Леонтия сказала тоненьким жалобным голосом:
– Не ругайте его. Что случилось, то случилось. Я не могла устоять против его бурного натиска, так что это и моя вина. Девушка должна сама беречь свою девственность от мужских посягательств, но я вот не уберегла, так что сама виноватая, как всегда у нас, женщин.
– Как он мог, – проговорила мать в панике, – он же такой скромный!
– Вот-вот, – подтвердила она, – мне тоже таким казался все годы, что встречаемся! Другие сразу под юбку лезут, а он никогда… только сиськи давил больно, но я ж виноватая, что они еще маленькие!. Потом отрастут, у моей мамы были большие. А теперь вот усыпил мою бдительность и… в общем, я недобдила.
Мать обняла ее, Леонтия с готовностью прижалась к ней, такая тоненькая и жалобная, что даже мне стало чуточку жалко этого брехливого лисенка.
– Пойдем, милая, – сказала мать жалостливо, – я помогу тебе.
– Только не ругайте его, – сказала она жалобно, – я теперь его, а он, выходит, мой, так что я должна его защищать… даже от свекрови…
Я проводил их обалделым взглядом, а отец, что слушал с порога, подошел и сказал тихонько с укором:
– Как же ты так…
Я развел руками.
– Да само как-то вышло.
– Понимаю, – произнес он тихо, – хотя это «само» обычно подстроено. Пришлось доказывать?

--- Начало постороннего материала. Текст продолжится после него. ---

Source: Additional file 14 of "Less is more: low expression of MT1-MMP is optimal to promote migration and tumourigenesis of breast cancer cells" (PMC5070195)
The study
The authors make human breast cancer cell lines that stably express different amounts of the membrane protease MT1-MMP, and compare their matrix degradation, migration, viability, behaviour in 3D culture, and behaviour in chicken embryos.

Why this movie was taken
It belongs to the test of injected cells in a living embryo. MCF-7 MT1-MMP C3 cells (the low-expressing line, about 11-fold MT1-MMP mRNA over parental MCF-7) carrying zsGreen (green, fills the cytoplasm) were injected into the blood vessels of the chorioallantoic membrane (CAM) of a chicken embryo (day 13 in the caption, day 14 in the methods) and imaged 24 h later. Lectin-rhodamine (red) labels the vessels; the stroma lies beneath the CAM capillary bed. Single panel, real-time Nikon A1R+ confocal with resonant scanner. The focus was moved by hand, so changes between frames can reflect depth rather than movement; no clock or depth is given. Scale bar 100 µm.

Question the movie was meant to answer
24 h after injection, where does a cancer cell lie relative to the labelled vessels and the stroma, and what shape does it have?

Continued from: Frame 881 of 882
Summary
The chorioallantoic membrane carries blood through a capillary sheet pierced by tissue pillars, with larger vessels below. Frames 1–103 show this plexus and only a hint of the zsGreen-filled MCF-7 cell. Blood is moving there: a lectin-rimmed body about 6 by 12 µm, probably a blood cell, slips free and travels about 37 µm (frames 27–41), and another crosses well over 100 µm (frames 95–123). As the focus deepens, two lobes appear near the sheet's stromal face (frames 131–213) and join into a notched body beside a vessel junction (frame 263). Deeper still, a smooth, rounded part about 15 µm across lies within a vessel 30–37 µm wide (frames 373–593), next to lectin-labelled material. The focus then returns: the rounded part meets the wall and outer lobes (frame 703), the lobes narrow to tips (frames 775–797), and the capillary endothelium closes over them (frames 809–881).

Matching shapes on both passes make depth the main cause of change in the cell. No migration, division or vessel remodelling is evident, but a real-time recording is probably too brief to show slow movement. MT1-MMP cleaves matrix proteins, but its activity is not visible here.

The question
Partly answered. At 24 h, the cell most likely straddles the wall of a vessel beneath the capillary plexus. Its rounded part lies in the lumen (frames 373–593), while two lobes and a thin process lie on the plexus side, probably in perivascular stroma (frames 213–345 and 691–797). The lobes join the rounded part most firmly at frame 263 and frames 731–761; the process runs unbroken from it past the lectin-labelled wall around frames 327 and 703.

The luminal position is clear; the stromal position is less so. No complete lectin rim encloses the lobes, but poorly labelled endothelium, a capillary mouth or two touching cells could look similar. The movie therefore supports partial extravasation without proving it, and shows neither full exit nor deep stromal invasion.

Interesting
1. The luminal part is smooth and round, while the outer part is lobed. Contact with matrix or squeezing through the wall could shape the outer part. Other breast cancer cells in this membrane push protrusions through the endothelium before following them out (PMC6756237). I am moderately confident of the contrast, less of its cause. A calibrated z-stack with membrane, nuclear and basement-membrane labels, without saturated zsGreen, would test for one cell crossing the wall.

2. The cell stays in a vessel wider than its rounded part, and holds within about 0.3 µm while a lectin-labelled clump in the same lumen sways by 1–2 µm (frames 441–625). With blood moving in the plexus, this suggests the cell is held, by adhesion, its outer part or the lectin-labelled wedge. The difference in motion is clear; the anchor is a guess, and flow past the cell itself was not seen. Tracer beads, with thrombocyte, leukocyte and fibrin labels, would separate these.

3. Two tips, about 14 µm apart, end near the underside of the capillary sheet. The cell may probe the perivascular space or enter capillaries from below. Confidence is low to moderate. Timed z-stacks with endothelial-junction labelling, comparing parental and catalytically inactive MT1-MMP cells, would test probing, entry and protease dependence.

– Да, – согласился я виновато. – Мы же, мужчины, всегда доказываем, а им доказывать не надо, дуры и так счастливы. Но мы чересчур чувствительные, вдруг подумают, что не можем… Вот и…
Он сказал с сочувствием:
– Доказал?
– Да, пару раз… Нет, три.
Он поморщился.
– Зачем? Для нее это травма.
– Так доказывал же, – сказал я, оправдываясь. – А то подумает, что больше не могу. Мы же нежные и чувствительные, это женщины толстокожие, как крокодилы, а мы все почти поэты в душе. В глубинах души. У нас же большие души, там все поместится. Потому женщинам все как с крокодила вода, а мы страдаем по всякой ерунде, если даже в Африке птичка прищемит лапку.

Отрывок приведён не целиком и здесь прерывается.